1st Edition

New Chinese Immigrants in New Zealand Floating families?

By Liangni Sally Liu, Guanyu Jason Ran Copyright 2022
    146 Pages 2 B/W Illustrations
    by Routledge

    146 Pages 2 B/W Illustrations
    by Routledge

    This book focuses on new immigrant families from the People’s Republic of China to New Zealand and investigates how these families have adapted to New Zealand immigration policy regime, which does not accommodate their cultural preference to live as multigenerational families easily. The book analyses a three-generation framework: First-generation adult immigrants, their children and older parents. It examines how migratory mobility and intergenerational dynamics configure migratory trajectories of individual family members and shape their family lives and sense of identity.

    The book sheds light on how different family generations pursue their own interests and goals while maintaining family unity and cohesiveness in contexts of increasing transnational mobility opportunities and constraints. It also investigates how familial ties, transnational connections and a sense of identity and belonging are defined and redefined during the process of transnational migration.

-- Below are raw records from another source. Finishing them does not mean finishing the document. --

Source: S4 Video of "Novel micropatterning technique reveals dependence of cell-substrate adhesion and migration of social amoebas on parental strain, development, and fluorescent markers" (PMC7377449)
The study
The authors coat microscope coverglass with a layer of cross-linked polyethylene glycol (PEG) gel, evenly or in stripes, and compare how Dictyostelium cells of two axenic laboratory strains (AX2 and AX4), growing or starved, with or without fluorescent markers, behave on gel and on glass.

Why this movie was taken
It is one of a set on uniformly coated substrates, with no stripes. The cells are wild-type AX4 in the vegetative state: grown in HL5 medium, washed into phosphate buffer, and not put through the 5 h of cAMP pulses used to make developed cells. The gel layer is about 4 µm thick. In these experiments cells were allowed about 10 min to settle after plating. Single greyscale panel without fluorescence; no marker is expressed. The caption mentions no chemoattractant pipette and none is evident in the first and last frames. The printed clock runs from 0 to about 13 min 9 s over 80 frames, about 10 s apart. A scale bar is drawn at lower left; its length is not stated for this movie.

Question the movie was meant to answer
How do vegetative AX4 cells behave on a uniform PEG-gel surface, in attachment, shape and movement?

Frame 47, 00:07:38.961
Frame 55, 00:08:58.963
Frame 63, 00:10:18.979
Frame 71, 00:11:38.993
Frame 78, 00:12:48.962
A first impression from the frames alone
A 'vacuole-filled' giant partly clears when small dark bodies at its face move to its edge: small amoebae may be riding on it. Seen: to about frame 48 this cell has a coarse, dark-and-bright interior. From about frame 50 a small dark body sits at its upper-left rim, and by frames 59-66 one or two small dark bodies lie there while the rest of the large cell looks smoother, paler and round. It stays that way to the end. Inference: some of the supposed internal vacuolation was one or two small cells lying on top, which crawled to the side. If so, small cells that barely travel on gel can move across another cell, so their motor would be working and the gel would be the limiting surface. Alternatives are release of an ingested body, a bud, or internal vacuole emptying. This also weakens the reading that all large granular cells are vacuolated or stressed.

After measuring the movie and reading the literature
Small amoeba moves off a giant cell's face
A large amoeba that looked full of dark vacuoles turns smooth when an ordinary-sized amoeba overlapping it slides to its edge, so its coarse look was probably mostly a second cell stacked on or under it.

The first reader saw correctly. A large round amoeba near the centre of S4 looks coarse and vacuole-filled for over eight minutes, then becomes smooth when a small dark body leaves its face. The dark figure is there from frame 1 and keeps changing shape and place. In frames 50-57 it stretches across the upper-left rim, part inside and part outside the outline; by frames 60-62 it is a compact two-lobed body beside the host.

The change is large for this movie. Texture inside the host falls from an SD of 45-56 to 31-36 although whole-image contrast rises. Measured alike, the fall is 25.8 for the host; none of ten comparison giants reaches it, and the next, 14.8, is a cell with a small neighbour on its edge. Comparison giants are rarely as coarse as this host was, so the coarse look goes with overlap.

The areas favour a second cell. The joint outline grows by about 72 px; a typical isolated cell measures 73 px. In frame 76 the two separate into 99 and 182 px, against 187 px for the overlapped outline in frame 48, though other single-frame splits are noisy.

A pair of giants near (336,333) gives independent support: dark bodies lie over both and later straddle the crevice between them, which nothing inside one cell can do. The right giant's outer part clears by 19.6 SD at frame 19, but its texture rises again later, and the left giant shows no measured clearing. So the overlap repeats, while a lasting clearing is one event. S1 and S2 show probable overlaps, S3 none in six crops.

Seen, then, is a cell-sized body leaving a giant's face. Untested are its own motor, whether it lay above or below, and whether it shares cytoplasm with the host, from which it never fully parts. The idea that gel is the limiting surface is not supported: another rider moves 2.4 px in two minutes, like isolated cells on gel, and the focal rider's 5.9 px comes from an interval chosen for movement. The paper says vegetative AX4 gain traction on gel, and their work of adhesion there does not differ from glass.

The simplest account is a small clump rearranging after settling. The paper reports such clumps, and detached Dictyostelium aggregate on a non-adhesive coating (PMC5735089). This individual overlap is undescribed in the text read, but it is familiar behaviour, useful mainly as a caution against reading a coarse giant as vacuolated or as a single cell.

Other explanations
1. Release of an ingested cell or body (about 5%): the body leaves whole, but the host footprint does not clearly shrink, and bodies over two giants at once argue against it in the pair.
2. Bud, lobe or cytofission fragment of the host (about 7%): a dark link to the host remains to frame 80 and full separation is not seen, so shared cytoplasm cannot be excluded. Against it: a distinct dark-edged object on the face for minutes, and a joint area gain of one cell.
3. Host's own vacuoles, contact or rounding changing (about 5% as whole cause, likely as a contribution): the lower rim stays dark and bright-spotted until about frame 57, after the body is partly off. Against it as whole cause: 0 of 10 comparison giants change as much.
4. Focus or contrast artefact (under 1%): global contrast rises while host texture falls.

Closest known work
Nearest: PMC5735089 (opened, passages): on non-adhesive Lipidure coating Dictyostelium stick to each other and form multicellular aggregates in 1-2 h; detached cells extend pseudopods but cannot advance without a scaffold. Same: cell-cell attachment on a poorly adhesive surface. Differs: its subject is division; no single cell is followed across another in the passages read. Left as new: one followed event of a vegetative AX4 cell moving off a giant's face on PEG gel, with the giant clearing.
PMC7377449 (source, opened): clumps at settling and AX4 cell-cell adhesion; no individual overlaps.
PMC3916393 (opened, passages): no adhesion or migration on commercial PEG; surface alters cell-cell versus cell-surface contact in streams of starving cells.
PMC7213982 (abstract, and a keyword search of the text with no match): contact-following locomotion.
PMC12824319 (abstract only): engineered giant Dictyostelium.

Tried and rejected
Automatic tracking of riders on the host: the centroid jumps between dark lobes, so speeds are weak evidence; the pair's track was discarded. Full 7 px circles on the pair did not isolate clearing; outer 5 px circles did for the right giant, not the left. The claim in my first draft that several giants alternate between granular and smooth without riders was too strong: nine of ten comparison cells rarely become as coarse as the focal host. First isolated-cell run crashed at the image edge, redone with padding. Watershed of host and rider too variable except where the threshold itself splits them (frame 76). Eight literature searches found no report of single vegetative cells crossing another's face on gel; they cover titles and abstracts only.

This book can serve as a heuristic reference to and meaningful comparative parameter for studying transnational family migration in other contexts.

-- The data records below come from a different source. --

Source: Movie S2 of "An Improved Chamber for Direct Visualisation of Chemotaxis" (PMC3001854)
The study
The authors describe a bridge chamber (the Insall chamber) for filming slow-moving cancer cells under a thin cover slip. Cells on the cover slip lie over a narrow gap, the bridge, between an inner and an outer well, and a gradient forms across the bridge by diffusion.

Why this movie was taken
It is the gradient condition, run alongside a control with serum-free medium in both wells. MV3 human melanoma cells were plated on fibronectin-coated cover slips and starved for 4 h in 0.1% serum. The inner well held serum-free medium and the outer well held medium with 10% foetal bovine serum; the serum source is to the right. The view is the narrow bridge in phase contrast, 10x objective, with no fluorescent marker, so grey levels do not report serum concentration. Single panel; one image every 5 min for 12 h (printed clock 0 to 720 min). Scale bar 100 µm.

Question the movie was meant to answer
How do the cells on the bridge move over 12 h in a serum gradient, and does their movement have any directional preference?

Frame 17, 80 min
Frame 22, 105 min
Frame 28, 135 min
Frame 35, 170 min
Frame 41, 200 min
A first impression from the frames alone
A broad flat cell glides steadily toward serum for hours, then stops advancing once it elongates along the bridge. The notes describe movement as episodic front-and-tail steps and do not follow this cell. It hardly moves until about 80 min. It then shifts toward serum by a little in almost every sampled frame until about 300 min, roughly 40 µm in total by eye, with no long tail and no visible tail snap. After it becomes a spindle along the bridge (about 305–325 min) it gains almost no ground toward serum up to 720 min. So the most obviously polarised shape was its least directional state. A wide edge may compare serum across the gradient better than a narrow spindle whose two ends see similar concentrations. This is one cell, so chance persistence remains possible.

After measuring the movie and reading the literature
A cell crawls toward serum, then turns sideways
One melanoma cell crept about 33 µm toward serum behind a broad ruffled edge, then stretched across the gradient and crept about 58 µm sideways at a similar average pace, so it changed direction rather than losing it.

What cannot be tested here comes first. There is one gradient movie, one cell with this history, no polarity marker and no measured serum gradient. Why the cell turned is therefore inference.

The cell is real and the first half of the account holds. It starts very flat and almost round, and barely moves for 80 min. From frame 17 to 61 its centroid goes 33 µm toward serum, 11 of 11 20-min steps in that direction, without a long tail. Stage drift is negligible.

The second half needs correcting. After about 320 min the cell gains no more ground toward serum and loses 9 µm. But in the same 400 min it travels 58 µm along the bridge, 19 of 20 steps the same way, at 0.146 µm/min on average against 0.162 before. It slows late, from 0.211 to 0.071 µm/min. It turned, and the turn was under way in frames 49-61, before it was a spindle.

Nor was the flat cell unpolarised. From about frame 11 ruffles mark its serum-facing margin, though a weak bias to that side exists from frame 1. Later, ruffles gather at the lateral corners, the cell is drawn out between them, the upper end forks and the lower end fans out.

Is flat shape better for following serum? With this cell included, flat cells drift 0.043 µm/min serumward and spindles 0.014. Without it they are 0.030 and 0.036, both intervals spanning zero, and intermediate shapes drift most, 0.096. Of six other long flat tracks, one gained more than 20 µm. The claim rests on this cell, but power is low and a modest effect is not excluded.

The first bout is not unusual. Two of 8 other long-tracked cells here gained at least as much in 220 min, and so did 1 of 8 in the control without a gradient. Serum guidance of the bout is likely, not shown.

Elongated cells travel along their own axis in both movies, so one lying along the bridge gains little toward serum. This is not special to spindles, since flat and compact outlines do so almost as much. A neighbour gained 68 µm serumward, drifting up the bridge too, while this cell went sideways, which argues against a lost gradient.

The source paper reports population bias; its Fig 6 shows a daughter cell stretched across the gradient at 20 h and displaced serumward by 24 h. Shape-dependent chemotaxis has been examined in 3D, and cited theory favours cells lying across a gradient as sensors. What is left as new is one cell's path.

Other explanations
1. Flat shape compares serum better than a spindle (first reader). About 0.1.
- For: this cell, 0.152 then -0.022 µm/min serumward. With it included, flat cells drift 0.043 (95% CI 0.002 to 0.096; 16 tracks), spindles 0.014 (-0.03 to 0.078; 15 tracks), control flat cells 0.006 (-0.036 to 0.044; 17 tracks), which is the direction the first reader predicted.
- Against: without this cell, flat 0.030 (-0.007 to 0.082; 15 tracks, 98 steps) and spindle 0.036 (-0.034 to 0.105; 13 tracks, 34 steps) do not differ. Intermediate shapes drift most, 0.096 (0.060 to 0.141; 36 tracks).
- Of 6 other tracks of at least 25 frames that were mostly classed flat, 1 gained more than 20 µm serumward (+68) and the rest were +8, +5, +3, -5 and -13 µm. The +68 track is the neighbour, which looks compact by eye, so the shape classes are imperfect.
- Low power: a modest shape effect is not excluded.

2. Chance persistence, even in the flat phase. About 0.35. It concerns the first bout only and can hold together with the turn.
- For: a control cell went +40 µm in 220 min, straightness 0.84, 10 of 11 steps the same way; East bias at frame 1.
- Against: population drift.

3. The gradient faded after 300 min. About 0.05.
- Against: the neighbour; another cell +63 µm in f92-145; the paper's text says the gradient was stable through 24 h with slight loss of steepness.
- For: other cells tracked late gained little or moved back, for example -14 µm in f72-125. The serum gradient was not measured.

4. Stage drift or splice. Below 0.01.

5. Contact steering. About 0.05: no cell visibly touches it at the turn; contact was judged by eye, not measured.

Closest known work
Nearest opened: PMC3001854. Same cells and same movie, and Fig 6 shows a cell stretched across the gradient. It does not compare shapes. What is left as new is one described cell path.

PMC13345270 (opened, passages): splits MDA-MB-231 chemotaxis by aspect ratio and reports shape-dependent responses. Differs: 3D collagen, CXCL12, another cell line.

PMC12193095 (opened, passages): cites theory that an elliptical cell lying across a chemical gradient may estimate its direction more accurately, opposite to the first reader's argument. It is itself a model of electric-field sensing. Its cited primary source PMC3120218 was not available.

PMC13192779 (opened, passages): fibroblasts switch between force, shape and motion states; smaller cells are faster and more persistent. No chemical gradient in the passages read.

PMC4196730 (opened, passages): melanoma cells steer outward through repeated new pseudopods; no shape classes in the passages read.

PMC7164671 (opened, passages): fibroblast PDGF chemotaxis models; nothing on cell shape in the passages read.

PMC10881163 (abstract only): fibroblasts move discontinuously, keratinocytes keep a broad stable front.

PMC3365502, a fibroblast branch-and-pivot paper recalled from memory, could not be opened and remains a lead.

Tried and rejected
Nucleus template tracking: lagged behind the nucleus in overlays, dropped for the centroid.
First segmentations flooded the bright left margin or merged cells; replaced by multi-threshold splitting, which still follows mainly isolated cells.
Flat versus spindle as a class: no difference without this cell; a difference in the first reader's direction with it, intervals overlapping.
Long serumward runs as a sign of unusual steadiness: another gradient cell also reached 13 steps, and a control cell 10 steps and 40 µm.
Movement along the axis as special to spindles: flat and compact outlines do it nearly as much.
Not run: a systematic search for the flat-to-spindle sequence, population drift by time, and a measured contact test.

    As a significant theoretical contribution to the theory of transnational family formation in contexts where restrictive immigration policies result in members of multigenerational families living across different countries, this book will be of interest to academics in the fields of sociology, anthropology, race and ethnic studies as well as Asian and Chinese studies.

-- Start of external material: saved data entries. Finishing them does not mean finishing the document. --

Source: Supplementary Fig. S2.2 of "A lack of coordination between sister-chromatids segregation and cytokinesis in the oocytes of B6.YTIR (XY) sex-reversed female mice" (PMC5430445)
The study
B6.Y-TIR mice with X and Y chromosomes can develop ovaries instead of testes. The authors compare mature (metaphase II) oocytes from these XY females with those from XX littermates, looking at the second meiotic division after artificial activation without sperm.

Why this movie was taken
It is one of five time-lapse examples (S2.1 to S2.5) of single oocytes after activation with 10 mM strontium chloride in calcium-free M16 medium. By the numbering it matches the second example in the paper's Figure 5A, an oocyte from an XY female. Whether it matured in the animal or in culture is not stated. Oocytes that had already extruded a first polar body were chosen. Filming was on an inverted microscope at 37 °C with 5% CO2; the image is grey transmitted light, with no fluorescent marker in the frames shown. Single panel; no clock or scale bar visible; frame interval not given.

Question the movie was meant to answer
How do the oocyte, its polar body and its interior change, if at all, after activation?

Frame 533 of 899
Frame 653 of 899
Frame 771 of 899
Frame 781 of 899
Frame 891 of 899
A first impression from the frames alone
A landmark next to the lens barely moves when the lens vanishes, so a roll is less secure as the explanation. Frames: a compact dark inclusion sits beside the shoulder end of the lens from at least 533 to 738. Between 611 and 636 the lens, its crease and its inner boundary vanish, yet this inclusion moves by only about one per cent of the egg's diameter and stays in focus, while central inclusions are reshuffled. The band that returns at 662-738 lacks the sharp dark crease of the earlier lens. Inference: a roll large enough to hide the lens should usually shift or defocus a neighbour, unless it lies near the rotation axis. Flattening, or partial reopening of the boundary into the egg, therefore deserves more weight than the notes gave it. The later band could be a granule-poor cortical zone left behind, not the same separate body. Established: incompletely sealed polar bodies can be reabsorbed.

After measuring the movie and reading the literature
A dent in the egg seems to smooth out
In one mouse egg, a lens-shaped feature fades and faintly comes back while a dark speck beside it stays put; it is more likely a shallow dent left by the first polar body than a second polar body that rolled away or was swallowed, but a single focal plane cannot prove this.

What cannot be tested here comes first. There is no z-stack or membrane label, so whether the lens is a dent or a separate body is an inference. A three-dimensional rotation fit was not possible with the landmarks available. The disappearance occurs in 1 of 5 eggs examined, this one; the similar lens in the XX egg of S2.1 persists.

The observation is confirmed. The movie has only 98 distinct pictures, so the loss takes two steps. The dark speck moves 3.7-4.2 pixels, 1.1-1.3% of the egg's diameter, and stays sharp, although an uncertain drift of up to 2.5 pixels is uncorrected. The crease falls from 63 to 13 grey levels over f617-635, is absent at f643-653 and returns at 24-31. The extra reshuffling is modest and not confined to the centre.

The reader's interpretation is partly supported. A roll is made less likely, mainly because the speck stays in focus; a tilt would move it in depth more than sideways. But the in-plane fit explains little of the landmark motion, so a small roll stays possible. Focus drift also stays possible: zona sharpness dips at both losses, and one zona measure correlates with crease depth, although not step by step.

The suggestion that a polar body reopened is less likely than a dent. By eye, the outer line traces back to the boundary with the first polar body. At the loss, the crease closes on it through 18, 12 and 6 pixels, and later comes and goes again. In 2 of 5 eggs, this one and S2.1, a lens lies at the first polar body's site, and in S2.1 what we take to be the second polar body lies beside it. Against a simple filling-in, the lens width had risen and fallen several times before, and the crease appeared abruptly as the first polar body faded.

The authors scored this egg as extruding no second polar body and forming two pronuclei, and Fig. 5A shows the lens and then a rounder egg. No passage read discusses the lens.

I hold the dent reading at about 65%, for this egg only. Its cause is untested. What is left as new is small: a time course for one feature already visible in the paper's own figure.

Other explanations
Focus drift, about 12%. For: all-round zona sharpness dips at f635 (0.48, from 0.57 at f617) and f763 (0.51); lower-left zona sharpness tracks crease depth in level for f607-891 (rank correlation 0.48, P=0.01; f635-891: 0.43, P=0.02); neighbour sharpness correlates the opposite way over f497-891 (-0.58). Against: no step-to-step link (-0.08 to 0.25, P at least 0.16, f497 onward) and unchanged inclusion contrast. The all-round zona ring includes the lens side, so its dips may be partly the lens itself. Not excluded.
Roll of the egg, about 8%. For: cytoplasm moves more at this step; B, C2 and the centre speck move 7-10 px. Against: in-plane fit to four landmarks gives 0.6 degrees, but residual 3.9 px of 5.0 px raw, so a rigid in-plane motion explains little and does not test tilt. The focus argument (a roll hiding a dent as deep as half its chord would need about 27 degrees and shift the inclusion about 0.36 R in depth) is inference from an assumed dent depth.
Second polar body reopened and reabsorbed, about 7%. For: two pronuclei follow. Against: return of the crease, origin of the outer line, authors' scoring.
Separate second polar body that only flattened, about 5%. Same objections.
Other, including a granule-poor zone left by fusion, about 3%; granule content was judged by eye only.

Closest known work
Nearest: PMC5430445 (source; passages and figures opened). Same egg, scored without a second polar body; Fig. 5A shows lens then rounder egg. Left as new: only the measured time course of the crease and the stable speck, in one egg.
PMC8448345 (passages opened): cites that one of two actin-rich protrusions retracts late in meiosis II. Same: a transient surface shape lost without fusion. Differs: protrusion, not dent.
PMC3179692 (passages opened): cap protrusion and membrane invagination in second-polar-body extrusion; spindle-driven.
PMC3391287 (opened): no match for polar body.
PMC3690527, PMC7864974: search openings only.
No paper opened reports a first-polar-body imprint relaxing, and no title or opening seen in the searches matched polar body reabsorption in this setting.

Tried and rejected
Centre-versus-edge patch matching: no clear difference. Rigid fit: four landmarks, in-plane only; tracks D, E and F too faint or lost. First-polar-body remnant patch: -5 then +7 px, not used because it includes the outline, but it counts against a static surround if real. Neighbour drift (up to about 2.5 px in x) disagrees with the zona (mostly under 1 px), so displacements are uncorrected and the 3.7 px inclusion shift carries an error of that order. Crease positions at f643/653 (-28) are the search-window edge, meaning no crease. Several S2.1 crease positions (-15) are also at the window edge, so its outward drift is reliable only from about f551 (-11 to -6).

    1. Introduction: New Chinese immigrant families from the People’s Republic of China to New Zealand – Approaching the topic 2. Re-grounding transnational migrant families in theories 3. From inclusion to exclusion: Family sponsorship and older parent reunification immigration under New Zealand’s neoliberal Immigration regime 4. "Forced" transnational migration: From a multigenerational familial perspective 5. Seasonal parents/grandparents: Transnational care circulation in new Chinese immigrant families 6. Reverse remittance: Challenging the traditional morality and power relation 7. Conclusion: The making of floating families in transnational social space

    Biography

    Liangni Sally Liu is a Senior Lecturer (tenured) in the School of Humanities, Media, and Creative Communication, Massey University, New Zealand.

    Guanyu Jason Ran is a Lecturer (tenured) in the Centre for Health and Social Practice, Waikato Institute of Technology (Wintec), New Zealand.